Martine Urzay - assistante sociale - "les parents et les enfants sont laissés à eux même"

Martine Urzay - Assistante Sociale - Syndicat Sud Conseil Départemental - invitée de France Bleu Occitanie - Radio France
Martine Urzay - Assistante Sociale - Syndicat Sud Conseil Départemental - invitée de France Bleu Occitanie © Radio France - Olivier Lebrun

Tous les secteurs sont touchés, les parents confrontés à une déficience psychologique de leur enfant, ou au handicap doivent parfois attendre 18 mois pour être reçu par un psychologue en consultation en CMPP (Centre médico-psycho-pédagogique.)

Les parents d’enfants handicapés sont démunis quand ils s’adressent à la Maison Départementale des personnes handicapées, ils n’ont pas toujours de réponse.

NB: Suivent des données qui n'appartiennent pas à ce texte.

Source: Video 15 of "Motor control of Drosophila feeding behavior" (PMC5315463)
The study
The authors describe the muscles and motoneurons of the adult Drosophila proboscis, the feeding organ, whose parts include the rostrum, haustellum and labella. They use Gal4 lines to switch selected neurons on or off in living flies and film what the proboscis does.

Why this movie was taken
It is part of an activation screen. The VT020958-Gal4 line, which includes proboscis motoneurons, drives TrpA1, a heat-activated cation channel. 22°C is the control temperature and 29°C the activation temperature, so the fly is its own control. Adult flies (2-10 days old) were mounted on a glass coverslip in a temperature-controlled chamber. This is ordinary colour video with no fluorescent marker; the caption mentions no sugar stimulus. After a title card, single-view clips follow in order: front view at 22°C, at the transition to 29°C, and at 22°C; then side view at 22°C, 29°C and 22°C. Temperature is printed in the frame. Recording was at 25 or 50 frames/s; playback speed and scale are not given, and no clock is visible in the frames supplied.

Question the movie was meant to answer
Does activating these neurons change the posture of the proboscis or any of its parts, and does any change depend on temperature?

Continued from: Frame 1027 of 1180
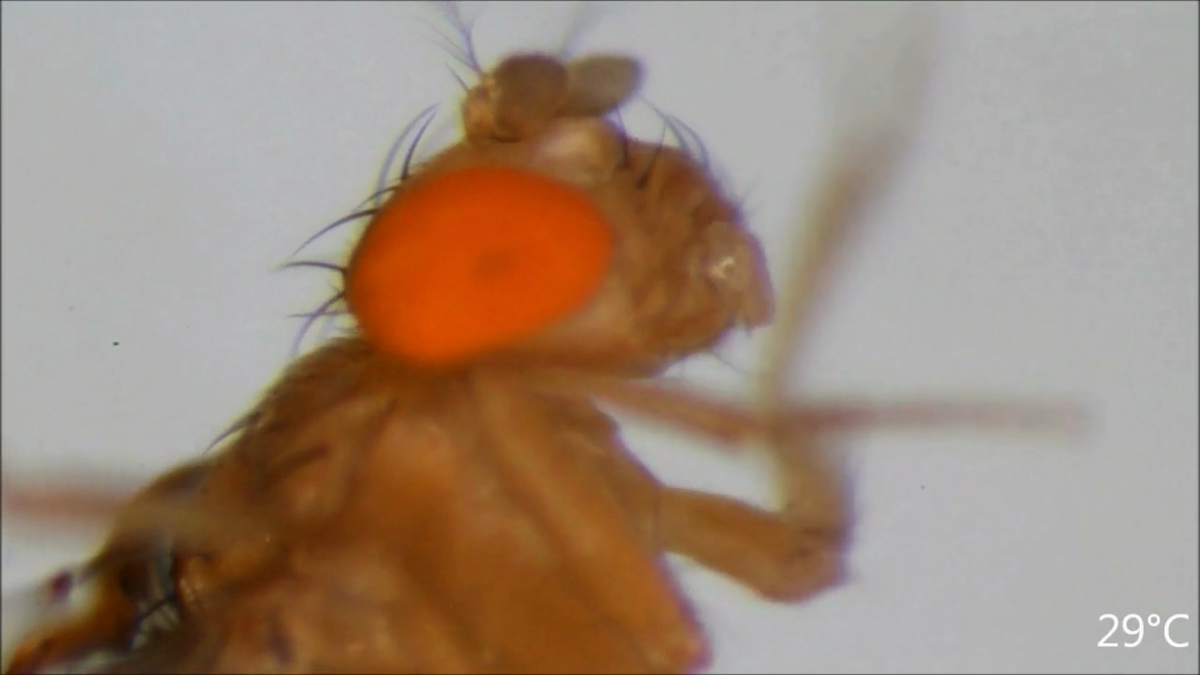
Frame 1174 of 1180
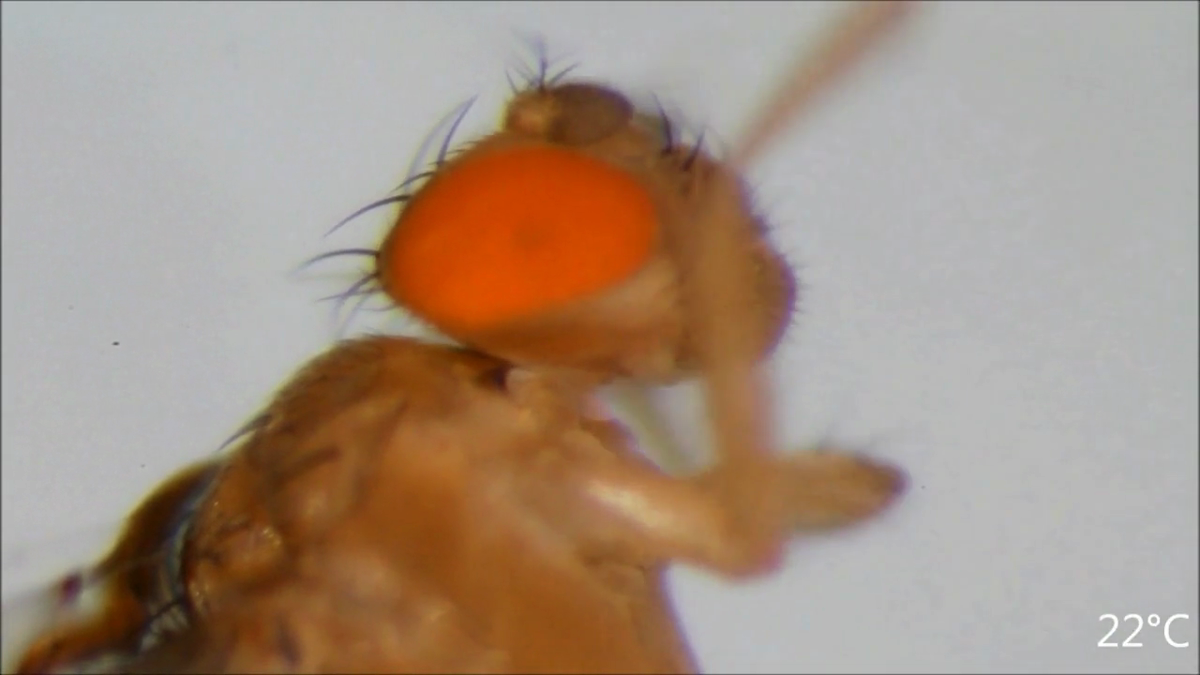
Cooling lets the labella fold back, so the side view confirms that the posture is reversible. At 29°C the pale, glistening tip still projects in the last clear view. At 22°C it is gone, and the front of the mouth region is again a smooth, rounded, bristly lobe, probably the labella's outer surface tucked against the haustellum. The forelegs swing, bend and repeatedly cross the face and eye. Late on, the lobe stands out more from the face, but the head dips by a few degrees and probably turns slightly at the same time, and no pale inner surface appears, so this is not the 29°C posture returning.

Just after the cut the head is pitched within about 2° of its 29°C angle, yet the tip is hidden. Head tilt therefore cannot explain the exposure, and the raised head does not follow temperature. The antennae do drop again relative to the head, so that part of the wider response does.

Together, the views suggest that VT020958 motoneurons extend the labella, probably with some opening of the two lobes, without recruiting the rostrum or haustellum. Muscle 6, muscle 7 or both could produce this. TrpA1 closure probably ends the drive, while elasticity or antagonists refold the joint. The cut hides the speed, and driverless flies at 29°C remain the missing control.

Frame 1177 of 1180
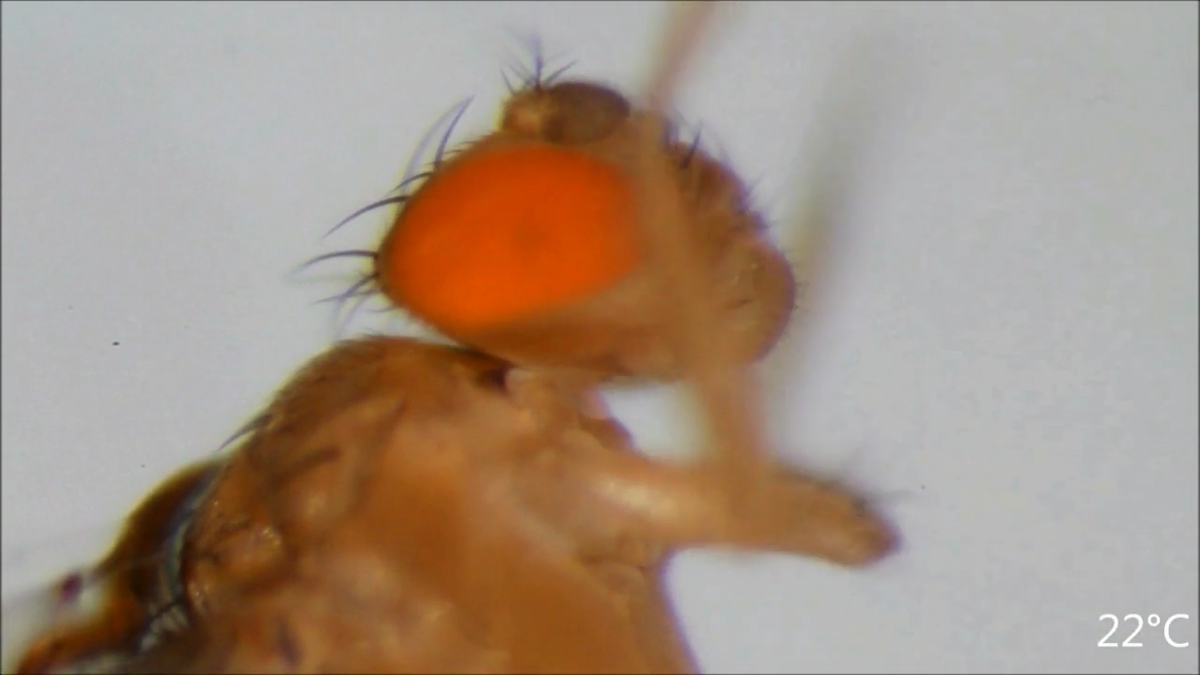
The labella stay folded at 22°C while the forelegs keep working, so this interval adds no proboscis movement. One foreleg sweeps back from the mouthparts across the front of the eye, then swings partly forward again to the eye's front margin. The opposite leg lowers its bent joint, and its outer segment, blurred with speed, swings from under the head to in front of the face. Neck and thorax barely shift, so leg motor circuits are firing without visibly recruiting the neck or proboscis.

The sweep uncovers most of the bristly lobe that the leg had partly hidden. Its outline is rounded and unchanged, with a faint crease behind it, probably a fold between mouthparts, and no glistening inner surface shows. A leg passing so close neither opens nor displaces the tip, which fits little TrpA1 drive to the VT020958 motoneurons and passive or antagonist-held folding. The earlier reading of reversal on cooling stands.

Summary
The fly's proboscis is a chain of joints, each moved by its own muscles and few motoneurons. Heat-opened TrpA1 should make VT020958 neurons fire without taste input. In front view at 22°C (frames 94 to 209), the rostrum, haustellum and labella are stowed. From the first 29°C frames (about 211) the midline distal part is blunter, with a cleft beside it. After the forelegs sweep over it, a pale, glistening tip about one and a half times as wide as the resting taper fills the mouth recess (from about 405 to 647), while the fly grooms its head and then holds still. At 22°C (from 649) the narrow taper is back. In side view, the labella curl back toward the thorax at 22°C (761 to 877), point forward with a glistening surface at 29°C (879 to 1057), and are folded again at 22°C (from 1059). The rostrum and haustellum never swing out. The simplest account is that VT020958 motoneurons hold one or more labellar muscles contracted, and that on cooling their drive falls and antagonists or joint elasticity refold the tip. Forelegs move at both temperatures. Frames carry no clock, and cuts hide the speed of each change.

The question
Yes: warming changes the posture of the labella, swinging them forward and exposing their glistening surface, while the rostrum and haustellum stay largely folded. The change depends on temperature, appearing at 29°C and reversing at 22°C in both views. The side view is clearest (760 against 880, then 1093); the front view agrees (94, 535, 682). Frame 388 cannot help, because the forelegs cover the mouthparts.

The movie answers the behavioural question clearly but the causal one only partly. Other driver lines in the same study give different postures at 29°C, such as full extension with GMR26A01, so heat alone is an unlikely cause, but driverless flies are still missing. The muscle is not visible: activating either the labellar extensor (muscle 6) or the abductor that opens the lobes (muscle 7) extends the labella (PMC7316511), and the broad, two-halved tip suggests some opening here. Reversal with nearly the same head pitch (1057 against 1059) argues against head tilt.

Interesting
1. The antennae stand erect at 29°C and drop on cooling, and in side view they do so relative to the head itself. Three other driver lines keep theirs down in side view at 29°C, so VT020958 probably includes antennal motoneurons or neurons upstream of them, though a response to heat is not excluded. I am confident of the movement, less so of its cause. Test driverless flies at 29°C, map the line's expression, and activate it with light at constant temperature.

2. The labella extend without the rostrum or haustellum following. Forcing one proboscis joint often moves others as a side effect (PMC7316511), so the distal joint may be unusually independent, although feeding normally recruits them together. I am fairly sure of the separation here. Activate muscle 6 and muscle 7 motoneurons singly while imaging calcium in rostrum and haustellum muscles.

3. The forward posture persists with no visible rhythm or fatigue, even through vigorous head grooming. The labellar muscles may sustain tonic contraction, or the joint may stay put once moved; my confidence is moderate, because legs hide some views. Record muscle activity during prolonged activation, then silence the neurons abruptly: prompt refolding would favour continuous pull.

Il faut un à deux ans voire plus pour une admission en établissement spécialisé (ITEP ou IME), au moins 700 enfants dans le département sont en attente d’une prise en charge.

Le Conseil Départemental de Haute Garonne  consacre  140 Millions d'€ par an à l'aide sociale à l'enfance, soit 10% de son budget. Pour le Collectif Enfance 31 c’est largement insuffisant, car ce budget reste stable alors que la population augmente chaque année, et les besoins de prise en charge des enfants en difficulté sont grandissants.

Le Collectif Enfance 31 demande l’organisation d'Etats Généraux de l'Enfance en Haute-Garonne dans le courant 2018 pour rechercher des réponses adaptées à ces enfants en recherche de placement ou de prise en charge.

Le Conseil départemental de Haute-Garonne précise : 

  • Concernant la prise en charge d'enfants confrontés à des violences familiales ou des carences éducatives de la part de leurs parents, la collectivité parle d'un délai d'intervention d'un éducateur compris entre 2 et 4 mois. Pour les cas de maltraitance avérés : "il y a un placement hors de la famille et toutes les mesures sont bien exécutées par le Département" assure-t-on dans les services du Conseil départemental de Haute-Garonne.
  • Le budget alloué à l'aide à l'enfance augmentera de 10% en 2018.